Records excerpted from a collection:
──────────────────────────────
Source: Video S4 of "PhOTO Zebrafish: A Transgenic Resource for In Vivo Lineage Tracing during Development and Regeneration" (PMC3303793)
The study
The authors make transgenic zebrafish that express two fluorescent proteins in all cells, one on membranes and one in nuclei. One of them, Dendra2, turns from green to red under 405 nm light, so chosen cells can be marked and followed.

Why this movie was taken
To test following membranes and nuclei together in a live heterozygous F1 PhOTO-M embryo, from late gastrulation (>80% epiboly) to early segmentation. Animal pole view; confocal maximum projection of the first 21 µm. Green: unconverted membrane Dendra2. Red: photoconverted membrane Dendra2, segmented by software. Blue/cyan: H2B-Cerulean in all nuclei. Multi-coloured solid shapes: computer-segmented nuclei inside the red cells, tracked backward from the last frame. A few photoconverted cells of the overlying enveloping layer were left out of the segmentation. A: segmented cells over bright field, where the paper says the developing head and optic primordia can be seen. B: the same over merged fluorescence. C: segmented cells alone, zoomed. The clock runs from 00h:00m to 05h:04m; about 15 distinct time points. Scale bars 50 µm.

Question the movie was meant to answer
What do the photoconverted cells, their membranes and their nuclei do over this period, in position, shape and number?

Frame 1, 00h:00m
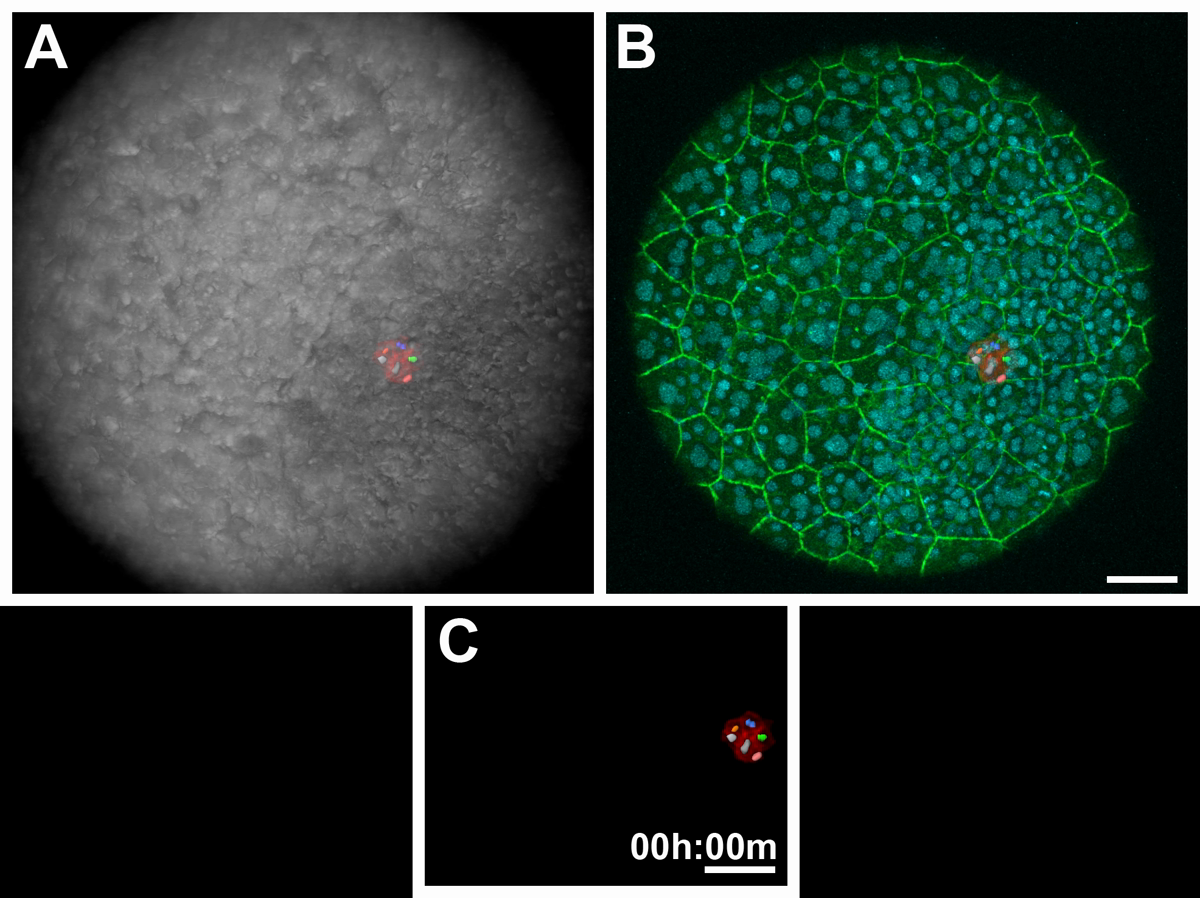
The embryo is completing gastrulation, with two cell populations stacked at its animal pole. On top lies the enveloping layer, a thin epithelial cover whose broad polygonal cells, many about 40–50 µm across, meet at continuous borders rich in membrane Dendra2. Beneath it, deep cells form the embryo proper, and their H2B-Cerulean nuclei show through the cover, many of them small. These nuclei are most crowded in a region around and beside the marked patch, probably the anterior neural plate and its border as deep cells converge there. In zebrafish generally, dorsal ectoderm near the animal pole gives rise to forebrain and eyes, and a narrow preplacodal band of ectoderm surrounds the anterior neural plate near the end of gastrulation (PMC2944784).

Photoconversion has given a compact group about 30 µm wide a heritable mark: converted Dendra2 persists and passes to daughters, though it dilutes as new unconverted protein is made. Six segmented nuclei sit close together inside it, so the group still appears to be one coherent neighbourhood. The solid shapes fill only part of the real H2B-Cerulean nuclei, so they report position better than nuclear form. Bright field shows no brain or eye outline yet, only uneven tissue. The experiment now asks whether these neighbours stay together, where they go, and how they reshape and multiply as the head forms.

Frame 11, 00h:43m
──────────────────────────────
WORK TASK — Return all records exactly; no pictures.

EXERCISE OUTPUT —
Source: Video S4 of "PhOTO Zebrafish: A Transgenic Resource for In Vivo Lineage Tracing during Development and Regeneration" (PMC3303793)
The study
The authors make transgenic zebrafish that express two fluorescent proteins in all cells, one on membranes and one in nuclei. One of them, Dendra2, turns from green to red under 405 nm light, so chosen cells can be marked and followed.

Why this movie was taken
To test following membranes and nuclei together in a live heterozygous F1 PhOTO-M embryo, from late gastrulation (>80% epiboly) to early segmentation. Animal pole view; confocal maximum projection of the first 21 µm. Green: unconverted membrane Dendra2. Red: photoconverted membrane Dendra2, segmented by software. Blue/cyan: H2B-Cerulean in all nuclei. Multi-coloured solid shapes: computer-segmented nuclei inside the red cells, tracked backward from the last frame. A few photoconverted cells of the overlying enveloping layer were left out of the segmentation. A: segmented cells over bright field, where the paper says the developing head and optic primordia can be seen. B: the same over merged fluorescence. C: segmented cells alone, zoomed. The clock runs from 00h:00m to 05h:04m; about 15 distinct time points. Scale bars 50 µm.

Question the movie was meant to answer
What do the photoconverted cells, their membranes and their nuclei do over this period, in position, shape and number?

Frame 1, 00h:00m
The embryo is completing gastrulation, with two cell populations stacked at its animal pole. On top lies the enveloping layer, a thin epithelial cover whose broad polygonal cells, many about 40–50 µm across, meet at continuous borders rich in membrane Dendra2. Beneath it, deep cells form the embryo proper, and their H2B-Cerulean nuclei show through the cover, many of them small. These nuclei are most crowded in a region around and beside the marked patch, probably the anterior neural plate and its border as deep cells converge there. In zebrafish generally, dorsal ectoderm near the animal pole gives rise to forebrain and eyes, and a narrow preplacodal band of ectoderm surrounds the anterior neural plate near the end of gastrulation (PMC2944784).

Photoconversion has given a compact group about 30 µm wide a heritable mark: converted Dendra2 persists and passes to daughters, though it dilutes as new unconverted protein is made. Six segmented nuclei sit close together inside it, so the group still appears to be one coherent neighbourhood. The solid shapes fill only part of the real H2B-Cerulean nuclei, so they report position better than nuclear form. Bright field shows no brain or eye outline yet, only uneven tissue. The experiment now asks whether these neighbours stay together, where they go, and how they reshape and multiply as the head forms.

Frame 11, 00h:43m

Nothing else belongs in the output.